• _YOUR OBJECTIVE_:
These records need to be repeated exactly, every one of them.
(Beginning of RECORDS FOR THIS EXERCISE)
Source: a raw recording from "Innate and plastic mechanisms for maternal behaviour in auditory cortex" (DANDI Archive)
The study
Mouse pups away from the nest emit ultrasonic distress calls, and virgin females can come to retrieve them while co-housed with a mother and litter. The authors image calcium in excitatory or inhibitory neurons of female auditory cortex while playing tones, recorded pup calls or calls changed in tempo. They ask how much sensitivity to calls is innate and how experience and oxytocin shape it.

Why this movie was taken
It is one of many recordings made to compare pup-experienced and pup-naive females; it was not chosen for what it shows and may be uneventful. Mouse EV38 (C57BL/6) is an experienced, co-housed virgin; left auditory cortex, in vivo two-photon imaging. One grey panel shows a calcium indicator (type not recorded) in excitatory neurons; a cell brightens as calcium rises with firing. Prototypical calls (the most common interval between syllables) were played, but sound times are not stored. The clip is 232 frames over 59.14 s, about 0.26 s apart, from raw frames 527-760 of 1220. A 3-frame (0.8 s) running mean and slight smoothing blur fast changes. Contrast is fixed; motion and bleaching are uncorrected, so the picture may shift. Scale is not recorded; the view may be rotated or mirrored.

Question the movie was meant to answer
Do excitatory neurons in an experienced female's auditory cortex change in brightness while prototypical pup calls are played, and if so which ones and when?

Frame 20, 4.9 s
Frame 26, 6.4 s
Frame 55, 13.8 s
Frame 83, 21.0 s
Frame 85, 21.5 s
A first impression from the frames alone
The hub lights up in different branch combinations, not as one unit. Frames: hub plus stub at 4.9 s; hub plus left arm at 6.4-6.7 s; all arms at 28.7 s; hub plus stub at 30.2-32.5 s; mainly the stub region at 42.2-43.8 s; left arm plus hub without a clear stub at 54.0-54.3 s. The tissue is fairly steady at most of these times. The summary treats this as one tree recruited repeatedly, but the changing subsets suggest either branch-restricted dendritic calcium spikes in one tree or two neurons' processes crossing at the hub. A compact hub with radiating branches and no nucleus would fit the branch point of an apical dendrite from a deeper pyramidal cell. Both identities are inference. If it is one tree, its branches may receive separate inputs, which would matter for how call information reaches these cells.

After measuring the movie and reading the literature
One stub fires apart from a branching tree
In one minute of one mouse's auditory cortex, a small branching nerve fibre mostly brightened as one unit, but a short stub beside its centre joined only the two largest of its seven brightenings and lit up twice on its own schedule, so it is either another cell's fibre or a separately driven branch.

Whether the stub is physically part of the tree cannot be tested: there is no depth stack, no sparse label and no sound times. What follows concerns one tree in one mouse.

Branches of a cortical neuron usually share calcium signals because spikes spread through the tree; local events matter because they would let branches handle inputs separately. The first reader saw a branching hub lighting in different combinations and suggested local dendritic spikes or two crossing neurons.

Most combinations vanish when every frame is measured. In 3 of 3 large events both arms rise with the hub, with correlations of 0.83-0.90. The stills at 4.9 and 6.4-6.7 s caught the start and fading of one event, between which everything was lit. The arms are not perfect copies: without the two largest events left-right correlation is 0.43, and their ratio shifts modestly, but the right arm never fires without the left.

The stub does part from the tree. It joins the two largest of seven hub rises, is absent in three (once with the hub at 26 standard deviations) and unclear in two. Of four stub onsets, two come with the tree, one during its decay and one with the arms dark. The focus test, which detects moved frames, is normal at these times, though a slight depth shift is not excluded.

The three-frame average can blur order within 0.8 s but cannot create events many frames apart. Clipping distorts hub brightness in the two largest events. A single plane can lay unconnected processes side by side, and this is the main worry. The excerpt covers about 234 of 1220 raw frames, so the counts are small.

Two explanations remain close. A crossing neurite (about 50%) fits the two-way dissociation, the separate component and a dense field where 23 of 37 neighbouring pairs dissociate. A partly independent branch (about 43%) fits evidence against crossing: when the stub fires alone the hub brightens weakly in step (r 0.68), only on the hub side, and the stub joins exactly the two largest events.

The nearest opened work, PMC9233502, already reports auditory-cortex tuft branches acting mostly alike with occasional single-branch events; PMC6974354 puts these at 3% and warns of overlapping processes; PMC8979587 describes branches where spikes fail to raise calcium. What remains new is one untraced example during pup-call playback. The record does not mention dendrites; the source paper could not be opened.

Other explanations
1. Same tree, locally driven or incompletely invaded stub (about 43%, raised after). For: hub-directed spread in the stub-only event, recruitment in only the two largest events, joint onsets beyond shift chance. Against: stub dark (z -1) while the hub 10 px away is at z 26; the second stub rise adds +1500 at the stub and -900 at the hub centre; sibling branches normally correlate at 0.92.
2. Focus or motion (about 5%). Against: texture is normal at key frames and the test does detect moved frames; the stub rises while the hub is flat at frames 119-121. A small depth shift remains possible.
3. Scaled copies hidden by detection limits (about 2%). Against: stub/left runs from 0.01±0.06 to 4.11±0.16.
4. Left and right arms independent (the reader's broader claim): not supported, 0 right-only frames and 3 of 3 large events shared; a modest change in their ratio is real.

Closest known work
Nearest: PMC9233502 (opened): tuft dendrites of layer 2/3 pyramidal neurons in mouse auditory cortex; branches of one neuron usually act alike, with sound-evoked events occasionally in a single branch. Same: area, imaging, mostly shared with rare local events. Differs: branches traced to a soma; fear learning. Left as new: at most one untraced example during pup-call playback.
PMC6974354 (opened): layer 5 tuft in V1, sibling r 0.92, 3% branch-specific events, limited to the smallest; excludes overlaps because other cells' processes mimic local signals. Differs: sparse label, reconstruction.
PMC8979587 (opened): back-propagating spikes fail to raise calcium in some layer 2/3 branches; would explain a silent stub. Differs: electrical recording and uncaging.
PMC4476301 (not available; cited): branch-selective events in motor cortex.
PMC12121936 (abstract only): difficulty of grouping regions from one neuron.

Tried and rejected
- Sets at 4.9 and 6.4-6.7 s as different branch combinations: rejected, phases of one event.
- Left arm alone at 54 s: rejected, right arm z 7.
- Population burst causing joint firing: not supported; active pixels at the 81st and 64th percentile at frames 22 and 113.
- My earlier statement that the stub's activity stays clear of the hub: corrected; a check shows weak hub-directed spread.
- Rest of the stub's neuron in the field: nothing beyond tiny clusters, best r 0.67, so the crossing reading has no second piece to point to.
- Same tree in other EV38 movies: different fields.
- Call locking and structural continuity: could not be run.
(End of RECORDS FOR THIS EXERCISE)
• _WRITTEN REPLY_:
Source: a raw recording from "Innate and plastic mechanisms for maternal behaviour in auditory cortex" (DANDI Archive)
The study
Mouse pups away from the nest emit ultrasonic distress calls, and virgin females can come to retrieve them while co-housed with a mother and litter. The authors image calcium in excitatory or inhibitory neurons of female auditory cortex while playing tones, recorded pup calls or calls changed in tempo. They ask how much sensitivity to calls is innate and how experience and oxytocin shape it.

Why this movie was taken
It is one of many recordings made to compare pup-experienced and pup-naive females; it was not chosen for what it shows and may be uneventful. Mouse EV38 (C57BL/6) is an experienced, co-housed virgin; left auditory cortex, in vivo two-photon imaging. One grey panel shows a calcium indicator (type not recorded) in excitatory neurons; a cell brightens as calcium rises with firing. Prototypical calls (the most common interval between syllables) were played, but sound times are not stored. The clip is 232 frames over 59.14 s, about 0.26 s apart, from raw frames 527-760 of 1220. A 3-frame (0.8 s) running mean and slight smoothing blur fast changes. Contrast is fixed; motion and bleaching are uncorrected, so the picture may shift. Scale is not recorded; the view may be rotated or mirrored.

Question the movie was meant to answer
Do excitatory neurons in an experienced female's auditory cortex change in brightness while prototypical pup calls are played, and if so which ones and when?

Frame 20, 4.9 s
Frame 26, 6.4 s
Frame 55, 13.8 s
Frame 83, 21.0 s
Frame 85, 21.5 s
A first impression from the frames alone
The hub lights up in different branch combinations, not as one unit. Frames: hub plus stub at 4.9 s; hub plus left arm at 6.4-6.7 s; all arms at 28.7 s; hub plus stub at 30.2-32.5 s; mainly the stub region at 42.2-43.8 s; left arm plus hub without a clear stub at 54.0-54.3 s. The tissue is fairly steady at most of these times. The summary treats this as one tree recruited repeatedly, but the changing subsets suggest either branch-restricted dendritic calcium spikes in one tree or two neurons' processes crossing at the hub. A compact hub with radiating branches and no nucleus would fit the branch point of an apical dendrite from a deeper pyramidal cell. Both identities are inference. If it is one tree, its branches may receive separate inputs, which would matter for how call information reaches these cells.

After measuring the movie and reading the literature
One stub fires apart from a branching tree
In one minute of one mouse's auditory cortex, a small branching nerve fibre mostly brightened as one unit, but a short stub beside its centre joined only the two largest of its seven brightenings and lit up twice on its own schedule, so it is either another cell's fibre or a separately driven branch.

Whether the stub is physically part of the tree cannot be tested: there is no depth stack, no sparse label and no sound times. What follows concerns one tree in one mouse.

Branches of a cortical neuron usually share calcium signals because spikes spread through the tree; local events matter because they would let branches handle inputs separately. The first reader saw a branching hub lighting in different combinations and suggested local dendritic spikes or two crossing neurons.

Most combinations vanish when every frame is measured. In 3 of 3 large events both arms rise with the hub, with correlations of 0.83-0.90. The stills at 4.9 and 6.4-6.7 s caught the start and fading of one event, between which everything was lit. The arms are not perfect copies: without the two largest events left-right correlation is 0.43, and their ratio shifts modestly, but the right arm never fires without the left.

The stub does part from the tree. It joins the two largest of seven hub rises, is absent in three (once with the hub at 26 standard deviations) and unclear in two. Of four stub onsets, two come with the tree, one during its decay and one with the arms dark. The focus test, which detects moved frames, is normal at these times, though a slight depth shift is not excluded.

The three-frame average can blur order within 0.8 s but cannot create events many frames apart. Clipping distorts hub brightness in the two largest events. A single plane can lay unconnected processes side by side, and this is the main worry. The excerpt covers about 234 of 1220 raw frames, so the counts are small.

Two explanations remain close. A crossing neurite (about 50%) fits the two-way dissociation, the separate component and a dense field where 23 of 37 neighbouring pairs dissociate. A partly independent branch (about 43%) fits evidence against crossing: when the stub fires alone the hub brightens weakly in step (r 0.68), only on the hub side, and the stub joins exactly the two largest events.

The nearest opened work, PMC9233502, already reports auditory-cortex tuft branches acting mostly alike with occasional single-branch events; PMC6974354 puts these at 3% and warns of overlapping processes; PMC8979587 describes branches where spikes fail to raise calcium. What remains new is one untraced example during pup-call playback. The record does not mention dendrites; the source paper could not be opened.

Other explanations
1. Same tree, locally driven or incompletely invaded stub (about 43%, raised after). For: hub-directed spread in the stub-only event, recruitment in only the two largest events, joint onsets beyond shift chance. Against: stub dark (z -1) while the hub 10 px away is at z 26; the second stub rise adds +1500 at the stub and -900 at the hub centre; sibling branches normally correlate at 0.92.
2. Focus or motion (about 5%). Against: texture is normal at key frames and the test does detect moved frames; the stub rises while the hub is flat at frames 119-121. A small depth shift remains possible.
3. Scaled copies hidden by detection limits (about 2%). Against: stub/left runs from 0.01±0.06 to 4.11±0.16.
4. Left and right arms independent (the reader's broader claim): not supported, 0 right-only frames and 3 of 3 large events shared; a modest change in their ratio is real.

Closest known work
Nearest: PMC9233502 (opened): tuft dendrites of layer 2/3 pyramidal neurons in mouse auditory cortex; branches of one neuron usually act alike, with sound-evoked events occasionally in a single branch. Same: area, imaging, mostly shared with rare local events. Differs: branches traced to a soma; fear learning. Left as new: at most one untraced example during pup-call playback.
PMC6974354 (opened): layer 5 tuft in V1, sibling r 0.92, 3% branch-specific events, limited to the smallest; excludes overlaps because other cells' processes mimic local signals. Differs: sparse label, reconstruction.
PMC8979587 (opened): back-propagating spikes fail to raise calcium in some layer 2/3 branches; would explain a silent stub. Differs: electrical recording and uncaging.
PMC4476301 (not available; cited): branch-selective events in motor cortex.
PMC12121936 (abstract only): difficulty of grouping regions from one neuron.

Tried and rejected
- Sets at 4.9 and 6.4-6.7 s as different branch combinations: rejected, phases of one event.
- Left arm alone at 54 s: rejected, right arm z 7.
- Population burst causing joint firing: not supported; active pixels at the 81st and 64th percentile at frames 22 and 113.
- My earlier statement that the stub's activity stays clear of the hub: corrected; a check shows weak hub-directed spread.
- Rest of the stub's neuron in the field: nothing beyond tiny clusters, best r 0.67, so the crossing reading has no second piece to point to.
- Same tree in other EV38 movies: different fields.
- Call locking and structural continuity: could not be run.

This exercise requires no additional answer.